Lawmakers will make a push next Tuesday morning to get “Hailey’s Law” onto the Governor’s desk.   
This will be another attempt to pass the proposal, after the last couple of years have seen it fall short of the finish line in the legislative process. The is bill centered around speeding up the issuance of amber alerts.

Representative Curtis Trent (R-Springfield) has been one of the bigger forces behind “Hailey’s Law”, named after 10-year-old Hailey Owens who was kidnaped, raped, and murdered by Craig Wood in 2014. 

The goal behind the proposal is to cut down the time it would take to issue an Amber Alert 

“People recognize the need for that. To me, it is common sense,” Trent says. “First it requires that the police systems be integrated digitally with the Amber Alert systems.” 

This means that an officer could issue an amber alert from their own vehicle if need be. Another requirement would be that the oversight board for the amber alert system would meet annually to discuss the progress of the law. 
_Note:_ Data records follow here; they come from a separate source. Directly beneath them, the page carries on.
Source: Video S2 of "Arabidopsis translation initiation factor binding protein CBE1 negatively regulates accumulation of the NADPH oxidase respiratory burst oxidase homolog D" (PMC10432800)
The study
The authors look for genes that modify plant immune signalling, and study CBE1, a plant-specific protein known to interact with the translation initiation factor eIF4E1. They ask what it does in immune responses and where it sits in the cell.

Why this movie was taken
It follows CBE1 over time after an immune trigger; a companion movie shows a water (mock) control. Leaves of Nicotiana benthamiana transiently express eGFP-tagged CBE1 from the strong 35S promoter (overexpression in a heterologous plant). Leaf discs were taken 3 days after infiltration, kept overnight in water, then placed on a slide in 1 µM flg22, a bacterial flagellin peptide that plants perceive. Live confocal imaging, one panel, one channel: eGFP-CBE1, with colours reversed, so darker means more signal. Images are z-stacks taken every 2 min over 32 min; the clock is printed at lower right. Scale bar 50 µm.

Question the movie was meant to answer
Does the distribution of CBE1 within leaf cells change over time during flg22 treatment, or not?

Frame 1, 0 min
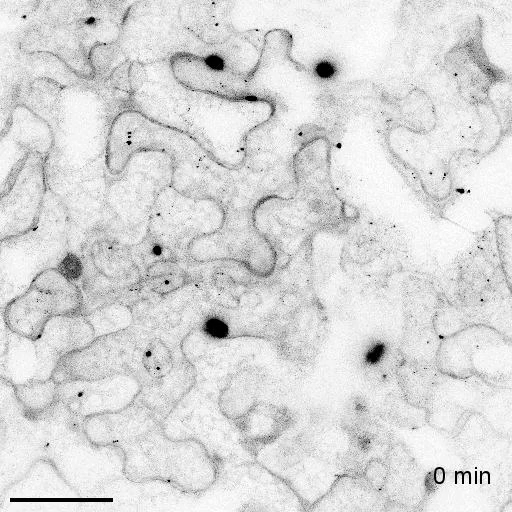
This is leaf epidermis, mostly jigsaw-shaped pavement cells, with a few small ovals that are probably stomata. In each pavement cell a large vacuole presses the cytoplasm into a thin layer against the wall, so cytoplasmic eGFP-CBE1 traces the lobed outlines and forms a faint haze where that layer is seen face-on.

CBE1 associates with eIF4E1, which binds mRNA caps to start translation. Flg22 is known to act through the receptor FLS2 and its co-receptor BAK1 at the plasma membrane, triggering calcium influx and a reactive oxygen burst within minutes, followed by changes in transcription and translation. The experiment asks whether CBE1 redistributes during that response.

At the start, CBE1 already occupies several pools: the cortical cytoplasm, scattered puncta of about a micrometre, and a few bodies roughly 10 µm across. Four of these are far denser than the cytoplasm and a fifth, at the left, is paler. Their size fits nuclei, but without a nuclear marker overexpression aggregates are just as possible for the dense ones. The puncta could be mRNA–protein granules such as processing bodies, which this channel cannot confirm. Cells differ widely in signal, as expected from transient 35S expression. Because the peptide is already present, this is an early reference, not an untreated baseline; the water movie supplies the control.

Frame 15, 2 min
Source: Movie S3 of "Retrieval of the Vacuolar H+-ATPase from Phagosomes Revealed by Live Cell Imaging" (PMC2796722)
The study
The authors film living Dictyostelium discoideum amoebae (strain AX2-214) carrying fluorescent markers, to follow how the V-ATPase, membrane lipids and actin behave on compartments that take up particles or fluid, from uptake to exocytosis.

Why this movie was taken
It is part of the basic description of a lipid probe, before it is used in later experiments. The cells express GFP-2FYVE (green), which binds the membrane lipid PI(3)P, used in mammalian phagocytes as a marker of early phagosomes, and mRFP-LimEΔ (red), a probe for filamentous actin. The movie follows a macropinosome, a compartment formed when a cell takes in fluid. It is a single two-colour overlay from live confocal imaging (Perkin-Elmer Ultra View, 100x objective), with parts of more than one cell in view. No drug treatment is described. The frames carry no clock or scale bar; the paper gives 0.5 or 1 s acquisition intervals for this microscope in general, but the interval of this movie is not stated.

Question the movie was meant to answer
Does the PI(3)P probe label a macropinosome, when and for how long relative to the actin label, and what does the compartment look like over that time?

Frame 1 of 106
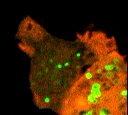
These Dictyostelium amoebae feed by drinking. In axenic strains such as AX2, known work shows that Ras and PI(3,4,5)P3 signalling patches on the plasma membrane drive a rim of actin outward into a cup, which closes and pinches off a droplet of medium as a macropinosome (PMC6304743). The actin coat then disassembles and the compartment enters the endocytic pathway, where PI 3-kinase of the Vps34 type makes PI(3)P on its cytosolic face (PMC6382210). GFP-2FYVE binds that lipid and mRFP-LimEΔ binds F-actin, so the movie can test whether the two identities overlap or follow one another.

At this moment the dimmer cell is actively ruffling at both ends: LimEΔ is concentrated in a jagged, spiky protrusion where it meets its brighter neighbour, and in the lobe and finger at its far end, whose notch could be an open cup. PI(3)P is already present on earlier endosomes, as small spots in the dimmer cell and larger, clustered vesicles in its neighbour, which probably expresses more of both probes. The protrusions themselves carry no obvious GFP-2FYVE enrichment. A small unlabelled hole in the far lobe may be enclosed fluid or just a fold, so I cannot yet identify a new macropinosome.

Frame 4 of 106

“They would evaluate how well the system is working to try and identify any additional areas of improvement that we can find,” says Trent.  

Representative Trent says that cutting out a few steps to issue the alert is crucial for more positive outcomes. 

“Under the old system, a lot of times in order for a police officer to issue an amber alert  there had to be a physical form filled out, and it would have to be faxed to a central location or they would have to make a phone call. Each time you have an additional step, you add time,” Trent explains.  

Time is precious in Amber Alert situations. One person that has gone on record supporting Hailey’s law is the father of Craig Wood.

Back in February of last year, Jim Wood explained how he thinks getting the word out faster could have changed things. 

“The Amber Alert was not released for 2 ½  hours and where my deep involvement and my deep emotion is on that evening I was within walking distance of Craig’s house,” Wood said. “If the authorities would have made any contact with me and asked me something if I knew where Craig lived, I could have walked to his house.”

Even though the proposal has not become law yet, Representative Trent had praise for police for implementing the changes that this legislation would bring, even without them being required at this point. 

Earlier this month, Craig Wood was sentenced to death for Hailey’s murder.